Enhanced Structural Stability of Single-Crystalline Ni-Rich Cathode Enables Improved Cyclability in Pouch Cells

Single-crystalline LiNi0.9Co0.05Mn0.05O2 (SCNCM90) cathode materials experience continuous capacity degradation during cycling, primarily due to irreversible structural transformations and oxygen loss. These alterations are driven by the local adjustment of in-layer and interlayer transition metal ions as a result of anionic and cationic redox reactions. In this study, selenium (Se) and titanium (Ti) were simultaneously incorporated into the SCNCM90 structure to enhance structure stability, inhibit the irreversible reactions of lattice oxygen, and mitigate the severe internal strain induced by phase transformations near the end of the charge.

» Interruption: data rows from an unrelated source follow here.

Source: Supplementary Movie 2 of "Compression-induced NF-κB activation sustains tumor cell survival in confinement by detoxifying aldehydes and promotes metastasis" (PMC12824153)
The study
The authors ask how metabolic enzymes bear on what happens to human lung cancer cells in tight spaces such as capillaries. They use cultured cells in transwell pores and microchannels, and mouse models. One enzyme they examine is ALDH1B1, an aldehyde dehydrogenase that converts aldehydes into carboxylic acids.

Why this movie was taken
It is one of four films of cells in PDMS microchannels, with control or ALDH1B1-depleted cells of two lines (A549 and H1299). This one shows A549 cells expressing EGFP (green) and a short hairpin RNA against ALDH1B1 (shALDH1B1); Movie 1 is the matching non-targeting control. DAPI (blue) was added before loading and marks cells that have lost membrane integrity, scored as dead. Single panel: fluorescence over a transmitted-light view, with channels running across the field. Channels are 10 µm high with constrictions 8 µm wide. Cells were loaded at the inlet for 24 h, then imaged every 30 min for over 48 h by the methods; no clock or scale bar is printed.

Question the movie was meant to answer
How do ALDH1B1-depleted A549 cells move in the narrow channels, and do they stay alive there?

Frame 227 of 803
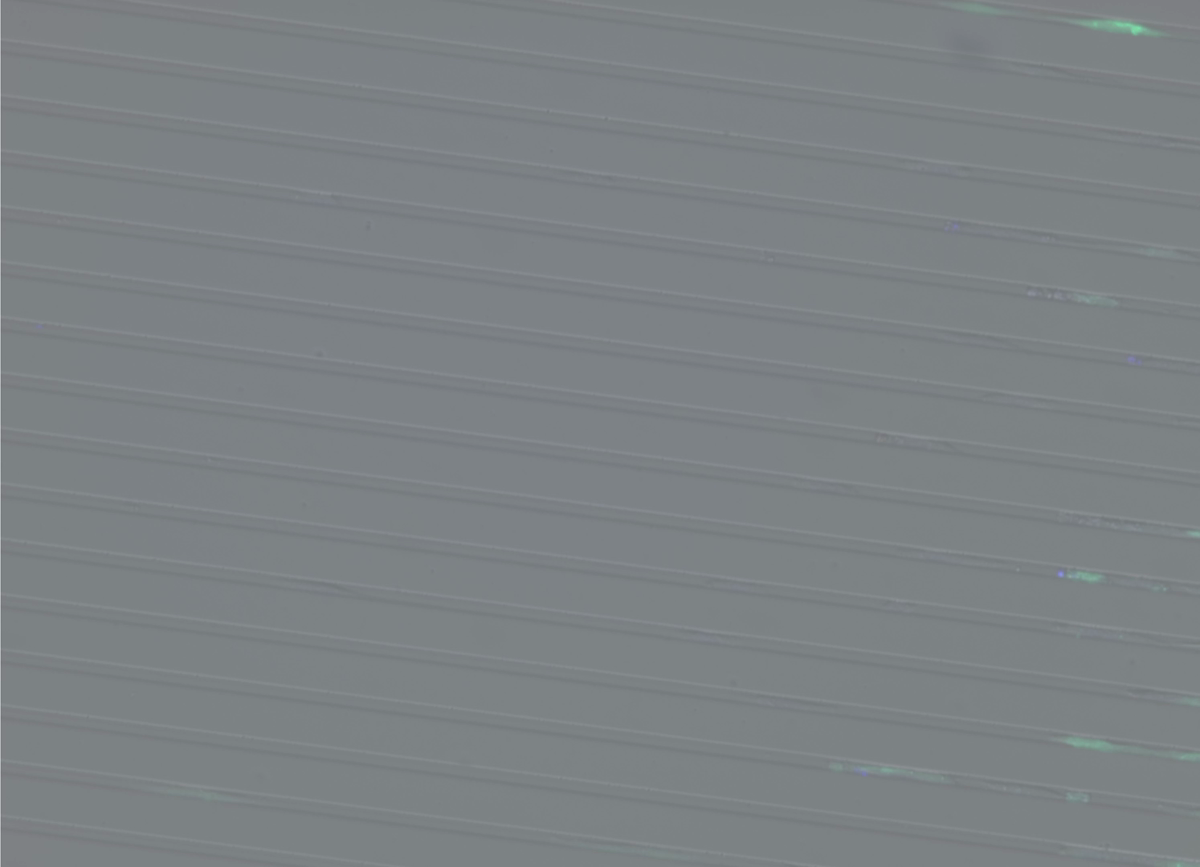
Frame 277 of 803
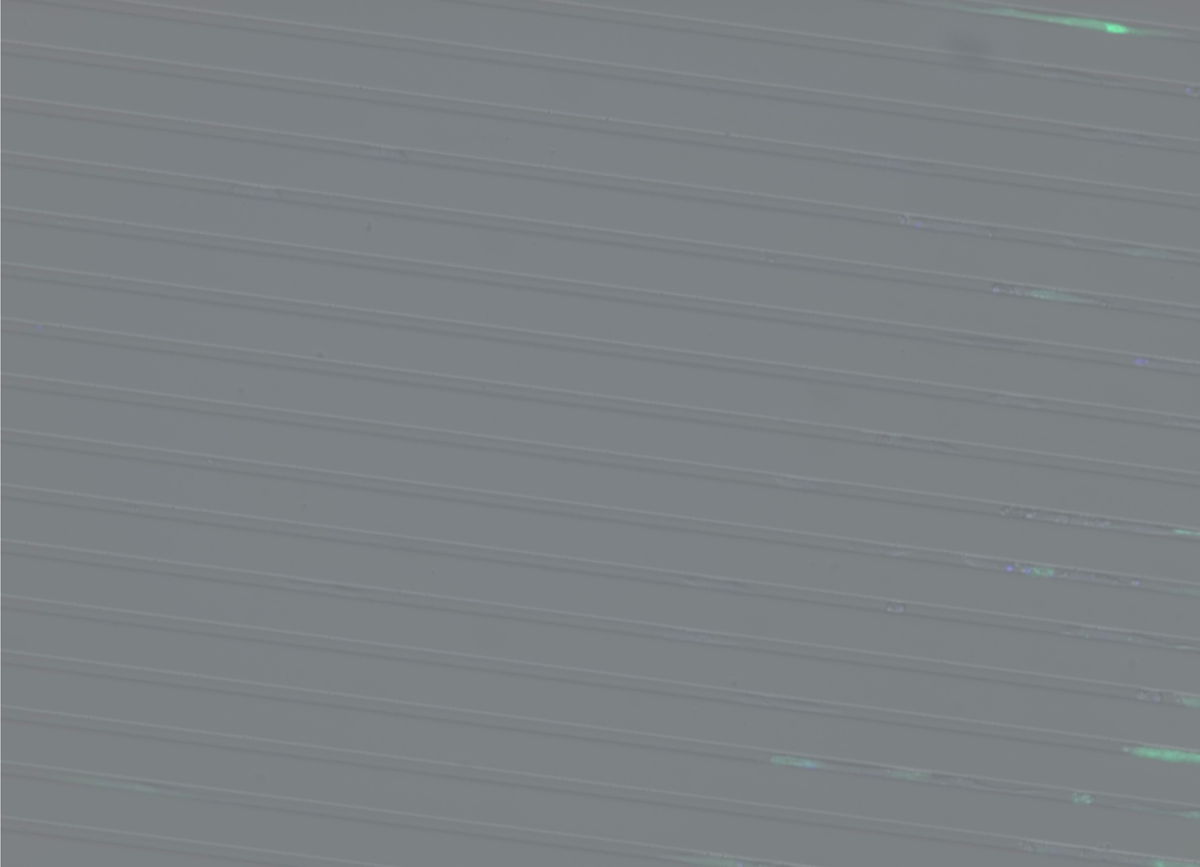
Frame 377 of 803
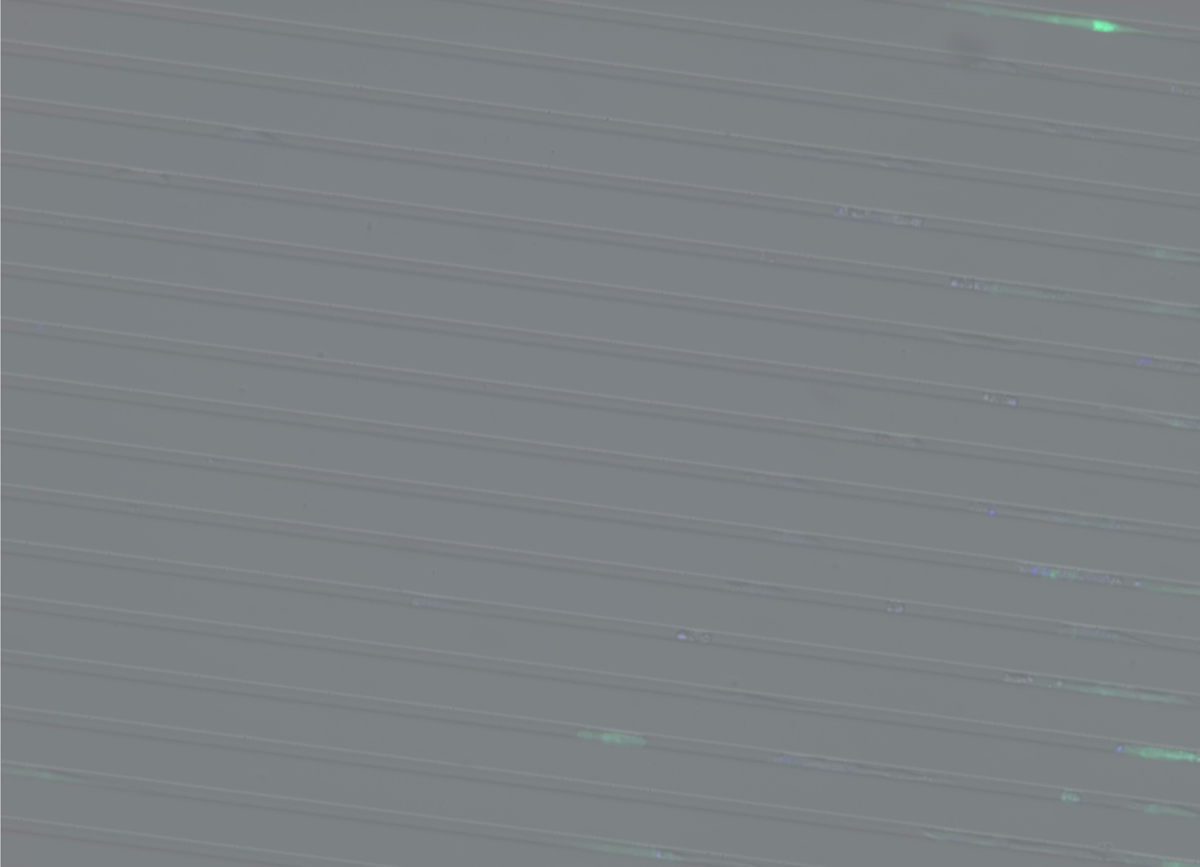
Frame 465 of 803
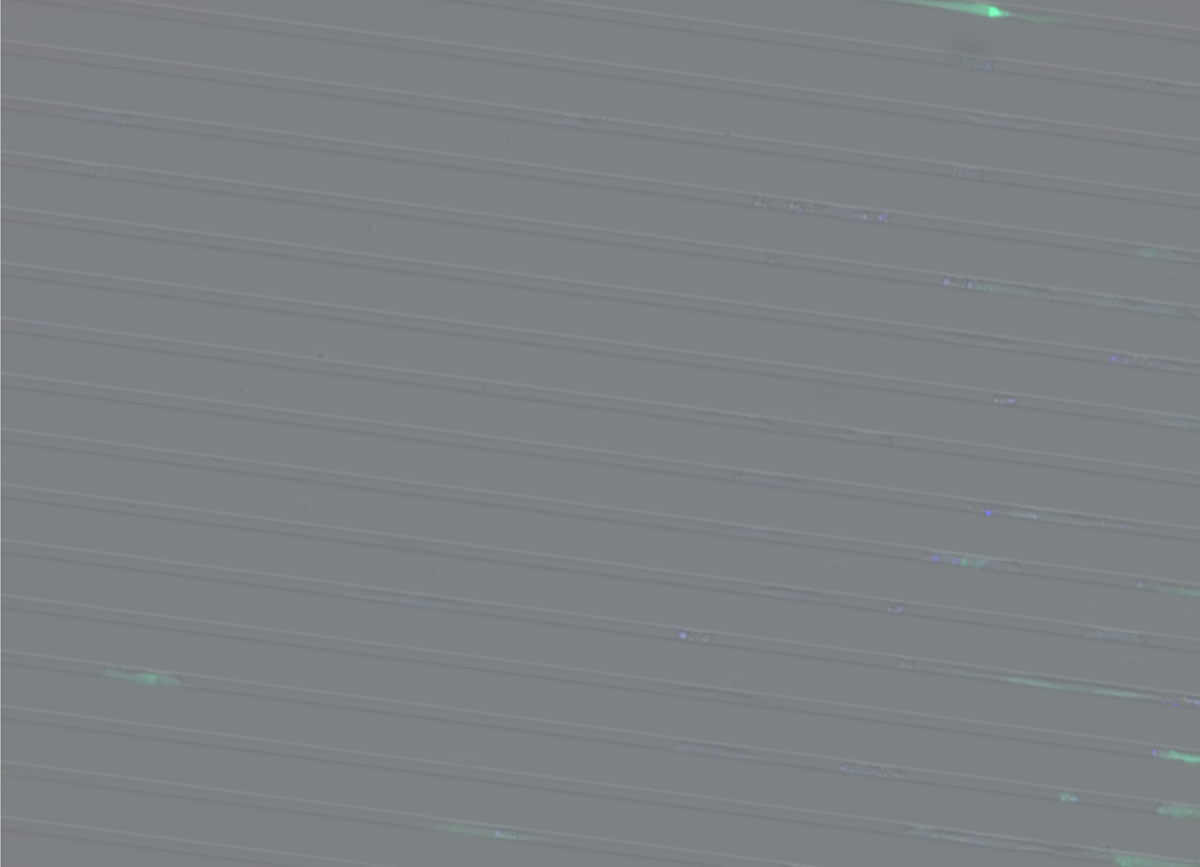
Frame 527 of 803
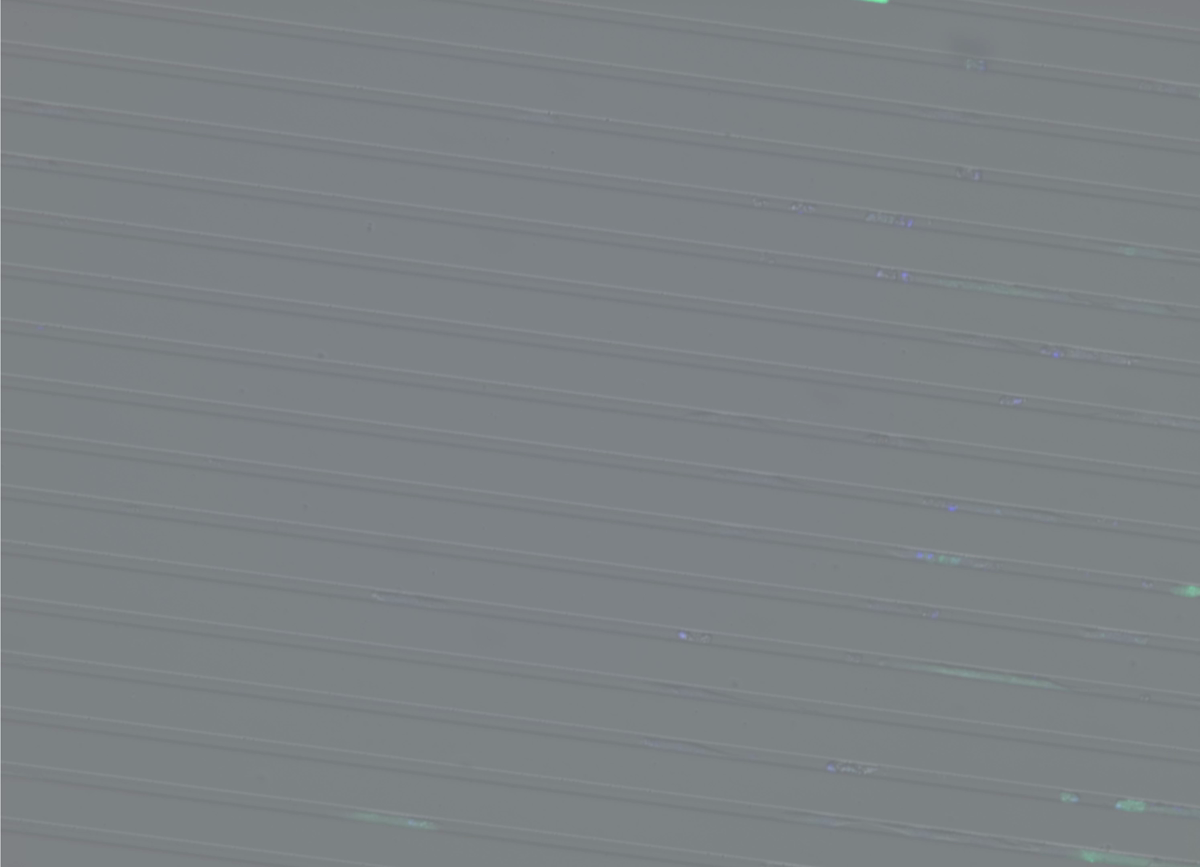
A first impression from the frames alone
A bright cell meets a long-arrested neighbour, and the two then leak and rupture together. The small EGFP 'fragment' of the late notes seems to be the cell that collapsed into a granular block near frame 227, since a block stays at almost the same place through frames 227-518. A brighter EGFP cell closes on it around frames 541-586. By frame 627 both carry faint DAPI, and near frame 740 both lose most EGFP and gain DAPI within one image. Sharing both steps after contact suggests coupling rather than two independent deaths. Ferroptosis is known to spread between neighbouring cells, and ALDH1B1 loss could raise lipid aldehydes, so contact-spread death is a plausible guess. Cytoplasmic continuity, a shared local stress or chance remain possible with one pair.

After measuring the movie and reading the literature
Two neighbouring cell corpses burst together
Two shrunken, apparently dying lung cancer cells lying close in one narrow channel lost their contents in the same picture, but some isolated shrunken cells in other channels did the same alone, so this single pair does not show death spreading by contact.

What could not be tested comes first: there is one pair, no marker of death type, and no way to shuffle pairs. What is seen is narrower than the first reading.

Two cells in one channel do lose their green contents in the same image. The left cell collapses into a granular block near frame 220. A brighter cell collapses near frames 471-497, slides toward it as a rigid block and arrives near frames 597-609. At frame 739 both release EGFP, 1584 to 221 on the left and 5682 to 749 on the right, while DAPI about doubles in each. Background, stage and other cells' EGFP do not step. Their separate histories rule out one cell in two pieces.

Moreover, Se/Ti structure regulation in the SCNCM90 cathode reduces the Li+ migration barrier, suppresses Li/Ni cation mixing during cycling, and further stabilizes the structure of SCNCM90. The formation of O-transition metal -Se bonds during deep charging can reduce the outward migration of Oα- (α < 2) and increase the oxygen vacancy formation energy, thereby improving the stability of anionic and cationic redox processes within SCNCM90. Ti4+ promotes the formation of a nanoscale cationic mixed-phase layer on the surface of SCNCM90, enhancing the reversibility of the H2-H3 phase transition. Additionally, the alleviation of internal strain and the enhanced stability of lattice oxygen significantly contribute to the long-term cyclic stability of SCNCM90 cathodes. Hence, the modification material achieves a capacity retention of 87.6% after 500 cycles at 1 C with 2.8-4.5 V, compared to only 61.4% for the undoped cathode. A 2.83 Ah pouch cell with SCNCM90-0.6ST||graphite electrodes demonstrates a long cycle life of over 500 cycles, with only a 3.1% capacity loss at 1 C within 3-4.25 V. This work reveals that the mitigation of particle cracking and the suppression of oxygen release by enhancing structural stability are crucial for further improvements in Ni-rich layered cathode materials.